If the index is centralised, how would I query it, given that it just lives on the filesystem? Will I have to effectively put it on a network share that all the webservers can see?
- You can query it on a file share either way, just make sure only one is indexing at a time (
write.lock
, the directory locking mechanism will ensure this and error when you try multiple IndexWriters at once).
- Keep in mind my notes above, this is is IO intensive when a lot of readers are flying around, so you need ample bandwidth to your store, short of at least iSCSI or a fiber SAN, I'd be cautious of this approach on a high traffic (hundreds of thousands of searches a day) use.
- Another consideration is how you update/alert your web servers (or whatever tier is querying it). When you finishing an indexing pass, you'll need to re-open your
IndexReader
s to get the updated index with new documents. We use a redis messaging channel to alert whoever cares that the index has updated...any messaging mechanism would work here.
Are there any pre-existing tools that will incrementally populate a Lucene index on a schedule, pulling the data from an SQL Server database? Would I be better off rolling my own service here?
- Unfortunately there are none that I know of, but I can share with you how I approached this.
- When indexing a specific table (akin to a document in Lucene), we added a rowversion to that table. When we index we select based off the last rowversion (a timestamp datatype, pulled back as a bigint). I chose to store the last index date and last indexed rowversion on the file system via a simple .txt file for one reason: everything else in Lucene is stored there.
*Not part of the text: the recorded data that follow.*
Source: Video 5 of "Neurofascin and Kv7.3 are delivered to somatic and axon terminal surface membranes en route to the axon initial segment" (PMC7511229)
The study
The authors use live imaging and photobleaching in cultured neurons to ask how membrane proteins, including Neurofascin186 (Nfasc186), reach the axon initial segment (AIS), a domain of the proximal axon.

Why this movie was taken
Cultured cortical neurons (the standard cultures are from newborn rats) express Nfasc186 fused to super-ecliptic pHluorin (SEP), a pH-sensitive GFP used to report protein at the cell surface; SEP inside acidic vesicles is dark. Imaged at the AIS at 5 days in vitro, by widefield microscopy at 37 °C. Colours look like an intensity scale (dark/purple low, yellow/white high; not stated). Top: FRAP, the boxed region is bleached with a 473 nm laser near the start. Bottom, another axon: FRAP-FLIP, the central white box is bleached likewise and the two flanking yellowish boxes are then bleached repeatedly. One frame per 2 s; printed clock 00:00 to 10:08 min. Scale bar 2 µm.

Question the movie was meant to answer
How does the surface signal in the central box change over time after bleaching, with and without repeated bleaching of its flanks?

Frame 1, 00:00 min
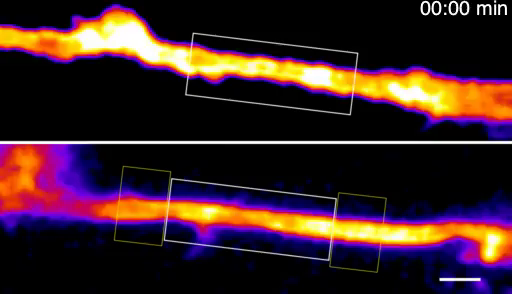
The proximal axon of each neuron carries Nfasc186, a cell adhesion molecule of the AIS, where action potentials start. From other work, Nfasc186 binds ankyrin-G through its cytoplasmic tail, and ankyrin-G ties it to the submembrane spectrin-actin lattice. This anchoring slows its movement, and at 5 days in vitro the domain is still maturing, so a mobile pool probably coexists with the anchored one.

New surface molecules could arrive in two ways: vesicles could fuse locally, exposing SEP to neutral medium so that it lights up, or Nfasc186 inserted elsewhere could diffuse in along the membrane. Bleached SEP stays dark, so any regained signal must come from unbleached molecules. In the upper axon both routes remain open. In the lower one, repeated flank bleaching should darken molecules diffusing in, leaving mainly local insertion, because SEP in acidic vesicles absorbs little of the bleaching light.

Both axons still look unbleached: Nfasc186 signal runs without a gap through the central boxes and, below, through both flanks. It is uneven, with stronger patches and swellings that may reflect local density or simply more membrane in the widefield focus. The lower axon also carries a thin, weakly labelled side process within its box. One frame cannot tell anchored from mobile Nfasc186.

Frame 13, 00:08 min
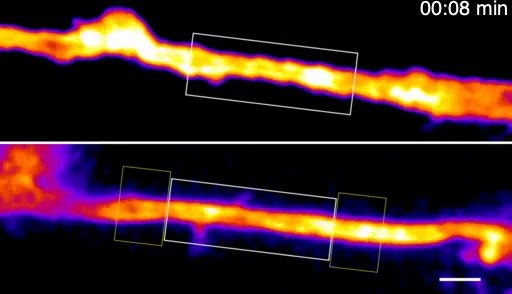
Neither axon has been bleached yet, so these eight seconds serve as a baseline: surface Nfasc186 holds a steady level and distribution through the central boxes and the lower flanks. The stronger patches and swellings keep their places along each shaft, with only small flickers in brightness, so imaging alone is not visibly draining the signal. This stability fits molecules held by the ankyrin-G scaffold, but does not prove it. Diffusing molecules that swap places, or insertion balanced by endocytosis, would leave the same steady picture, and bleaching is needed to expose that exchange.

The thin side process of the lower axon does move, swinging from a slant to nearly perpendicular to the shaft, while a faint, short protrusion becomes clearer on the opposite side. These are probably filopodia driven by actin turnover, with some surface Nfasc186 in their membrane. The neighbouring shaft stays put, so their motion does not noticeably disturb the AIS membrane.

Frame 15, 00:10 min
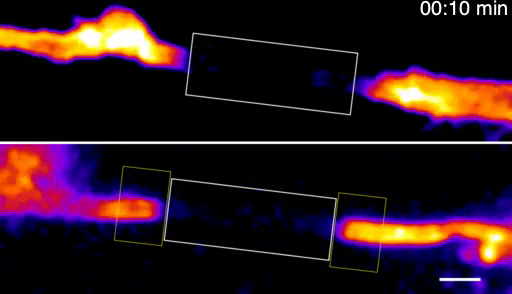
The laser has now erased the fluorescence of nearly all visible Nfasc186-SEP in both central boxes, between one frame and the next. No cellular process is likely to clear that much protein in 2 s, and the bleached molecules are presumably still in the membrane, bound to ankyrin-G as before but invisible. The lower axon's side process and opposite protrusion go dark with the shaft. Only traces remain, including a faint spot in the upper axon where its brightest patch had been, probably incompletely bleached molecules rather than new arrivals.

Outside the boxes, Nfasc186 keeps its pattern, so both axons hold unbleached molecules on either side. The signal fades over a short stretch at each border, which probably reflects laser spill, though some exchange by diffusion within 2 s could contribute. The lower flanks remain largely bright, so their repeated bleaching has not visibly begun. The two axons therefore start recovery from a similar, almost dark state.

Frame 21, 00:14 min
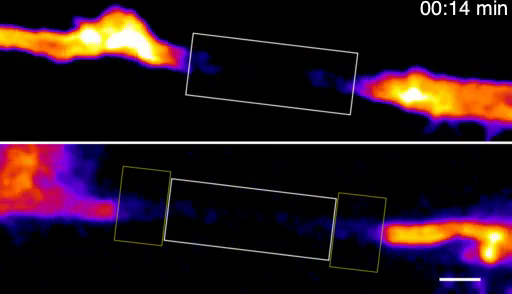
The lower axon's flanks have now lost most of their visible Nfasc186-SEP to the laser: a first pulse leaves about a fifth to a quarter, and two seconds later only about a tenth remains. The protein is presumably still in the membrane. The outer shaft next to each flank already dims too, by roughly a tenth to a fifth and most near the border, which fits laser spill, mobile Nfasc186 slipping into the bleached zone, or both. The central box is now separated from the remaining bright pool by about 2.4 µm of darkened membrane on each side. If mobile Nfasc186 diffuses at roughly 0.1 µm²/s (my assumption), crossing would take tens of seconds, long enough for repeated pulses to catch most molecules.

In the upper axon, faint signal lies just inside both borders while the middle stays dark. This could be the first Nfasc186 diffusing in, but it is near the flicker level, and the patch near one border was already there after bleaching. Neither central box shows clear recovery or a distinct insertion event yet, as expected after only four seconds.

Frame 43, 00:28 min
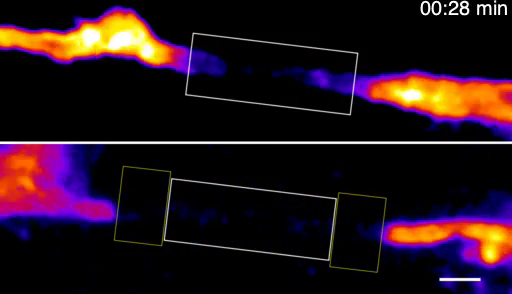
In the upper axon, unbleached Nfasc186 is now spreading into the bleached membrane from both sides. The faint signal inside each border has strengthened over several frames and reaches about 2 µm inward, while the middle shows only weak specks. This supports the earlier hint of entry. Recovery graded from the edges is what lateral diffusion predicts, and 2 µm in 18 s after bleaching roughly fits the assumed 0.1 µm²/s. The brighter patch near one border was there from the start, so it may reflect more membrane or residual fluorescence rather than vesicle fusion.

The lower axon's central box gains nothing, even near its ends, where the upper axon already recovers. Its specks lie along the shaft, so they are probably Nfasc186 that escaped bleaching, and together they fade slightly. Its flanks have darkened further under repeated bleaching, leaving no bright membrane next to the box. The outer shaft beyond both flanks loses another tenth to a fifth of its signal, somewhat more on the side away from the soma-like region, probably because mobile molecules wander into the bleached zone, although laser spill could contribute. The contrast between the axons thus already favours lateral entry.

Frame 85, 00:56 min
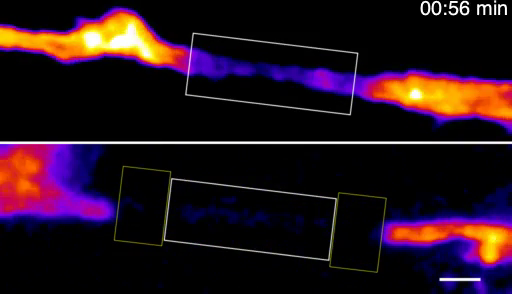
In the upper axon, Nfasc186 diffusing in from the two ends has now probably met in the middle. The edge signal strengthens first, a faint thread bridges the centre by about 00:38, and by 00:56 signal runs unbroken, still weakest midway. The midpoint is about 4 µm from either border and has regained roughly a tenth of its original signal. A fully mobile population at the assumed 0.1 µm²/s would have regained about 17% in 46 s, so the deficit is mostly diffusion still under way, with some bleached Nfasc186 perhaps held on ankyrin-G. No large, lasting spot appears. That says little about fusion, because events at the soma and axon terminal in this study mostly fade within about half a second, faster than one frame here.

The lower axon's central box holds only faint specks along the shaft. They look slightly more continuous in this frame, but their average level drifts down, as expected for leftover rather than newly inserted molecules. The upper box, with its flanks left alone, has already filled over the same time, so the contrast favours lateral supply, though laser spill could also suppress recovery. The outer shaft dims by another tenth to a sixth on both sides, consistent with mobile Nfasc186 draining into the bleached zone.

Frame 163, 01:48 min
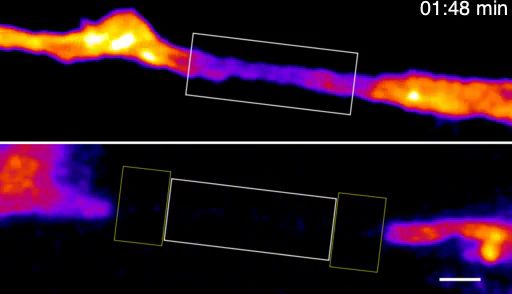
Unbleached Nfasc186 keeps moving into the upper axon's bleached membrane, and the gradient is flattening. Signal rises gradually along the whole segment and stays strongest near the two ends, while the middle doubles to a continuous, still weaker band. By 98 s, molecules diffusing at the assumed 0.1 µm²/s would typically have travelled about 4 µm, and the midpoint's mobile pool should likewise double in this interval, from about 17% to 35% recovered. A brighter spot near the middle at 01:14 lasts a single frame. It is close to the flicker level, so it neither shows nor excludes a brief vesicle fusion.

The lower axon's central box still gains nothing. The specks along its shaft thin to about half their level just after bleaching, so they behave as a leftover that drains or fades, not as a growing inserted pool. Local insertion therefore supplies little visible Nfasc186 over this period, unless stray laser light erases it. The outer shaft keeps dimming on both sides, by about a fifth in 52 s, while the upper axon's neighbouring shaft loses only a few percent. This fits mobile Nfasc186 draining into the flanks from both directions, though laser spill probably adds to the loss nearest the borders.

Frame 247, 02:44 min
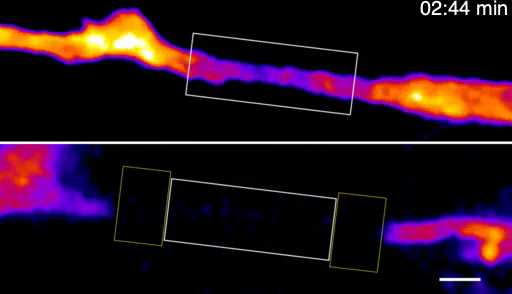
Unbleached Nfasc186 continues to enter the upper axon's bleached membrane, now at a slower pace and by similar amounts along its whole length. The midpoint rises by about a third, to roughly a quarter of its original signal, and stays the faintest part. At the assumed 0.1 µm²/s, its mobile pool would rise from about 35% to 46% recovered, a similar proportion, so diffusion still describes the course well. The segment is much dimmer than its neighbours, partly because diffusion is unfinished and partly, probably, because some bleached Nfasc186 stays anchored. The patches along the middle emerge gradually, so uneven membrane or ankyrin-G sites are the simplest reading, though fusions briefer than one frame could be missed. Beyond the box, a thin filopodium-like process extends, changes angle and largely withdraws.

The lower axon's central box still shows only sparse, shifting specks. Its outer shaft loses about another fifth on both sides, graded toward the flanks. The upper neighbouring shaft holds its signal to within a few percent apart from one fading spot, so general imaging loss is unlikely to explain this. Continued drainage of mobile Nfasc186 remains the better explanation, with laser spill probably contributing.

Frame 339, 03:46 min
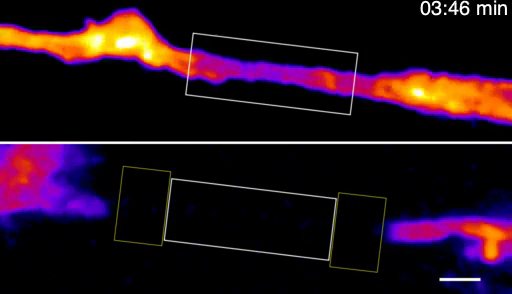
Unbleached Nfasc186 is still seeping into the upper axon's bleached membrane. The midpoint gains about a fifth over a minute, reaching roughly 30% of its original signal, and the patchy centre becomes a more even band. At the assumed 0.1 µm²/s, its mobile pool would rise from about 46% to 53% recovered, so a slowing tail is expected. The strongest patch, near the border away from the swelling, wavers in brightness but stays close to its place. Uneven membrane or local retention is the simplest explanation, though a brief fusion could fall between frames. The lasting deficit against the bright neighbours combines unfinished diffusion with a probable anchored, bleached fraction.

The lower axon's central box gains nothing; its specks are sparser. With its flanks left unbleached, this box of equal length should have recovered as the upper one does, to about half of the mobile pool at its midpoint, so the block on lateral supply looks effective, barring laser spill. The outer shaft dims by almost another fifth on both sides, much the same proportion as in the previous minute, so drainage of mobile Nfasc186 has not yet run out.

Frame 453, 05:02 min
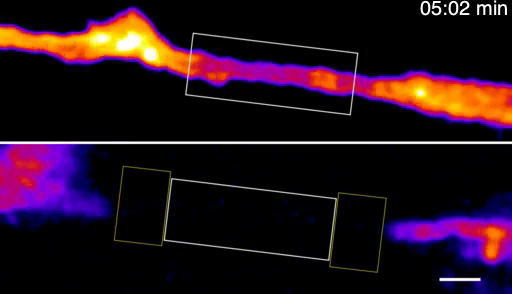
Unbleached Nfasc186 is still accumulating slowly in the upper axon's bleached membrane. The midpoint brightens by about a tenth, and the patches near the two ends strengthen unevenly, wavering from frame to frame but staying close to their places. At the assumed 0.1 µm²/s, the midpoint's mobile pool would rise only from about 53% to 60%, so this small gain still fits diffusion. The fixed patches probably mark extra membrane or sites where arriving molecules are retained. Slow local insertion there cannot be excluded in this axon alone.

The lower axon's central box remains almost dark nearly five minutes after bleaching, although a box with unbleached flanks should by now have regained about 60% of its midpoint's mobile pool. Its outer shaft dims further on both sides, again by about a fifth to a quarter. Mobile Nfasc186 is probably still draining into the flanks, perhaps joined by molecules slowly released from ankyrin-G, with laser spill contributing near the borders. The loss falls off with distance: about a seventh of the original signal remains just outside the flank on the side away from the soma-like region, about half some 4 µm farther out. The upper axon's neighbouring membrane stays bright, arguing against general imaging loss.

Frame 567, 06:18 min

This means if there's ever a large problem, you can just delete the folder containing the index and the next indexing pass will recover and have a fully up-to-date index, just add some code to handle nothing being there meaning "index everything".
When I query the index, should I be looking to just pull back a bunch of record id's which I then go back to the DB for the actual record, or should I be aiming to pull everything I need for the search straight out of the index?
- This really depends on your data, for us it's not really feasible to store everything in the index (nor is this recommended). What I suggest is you store the fields for your search results in the index, and by that I mean what you need to present your search results in a list, before the user clicks to go to the full [insert type here].
- Another consideration is how often your data is changing. If a lot of fields you're not searching on are changing rapidly, you'll need to re-index those rows (documents) to update your index, not only when the field you're searching on changes.
Is there value in trying to implement something like Solr in this flavour environment? If so, I'd probably give it it's own *nix VM and run it within Tomcat on that. But I'm not sure what Solr would buy me in this case.
- Sure there is, it's the centralized search you're talking about (with a high number of searches you may again hit a limit with a VM setup, keep an eye on this). We didn't do this because it introduced a lot of (we feel) unwarranted complexity in our technology stack and build process, but for a larger number of web servers it makes much more sense.
- What does it buy you? performance mainly, and a dedicated indexing server(s). Instead of
n
servers crawling a network share (competing for IO as well), they can hit a single server that only deals with requests and results over the network, not crawling the index which is a lot more data going back and forth...this would be local on the Solr server(s). Also, you're not hitting your SQL server as much since fewer servers are indexing.
- What it doesn't buy you is as much redundancy, but it's up to you how important this is. If you can operate fine on degraded search or without it, simply have your app handle that. If you can't, then a backup Solr server or more may also be a valid solution...and it is possible another software stack to maintain.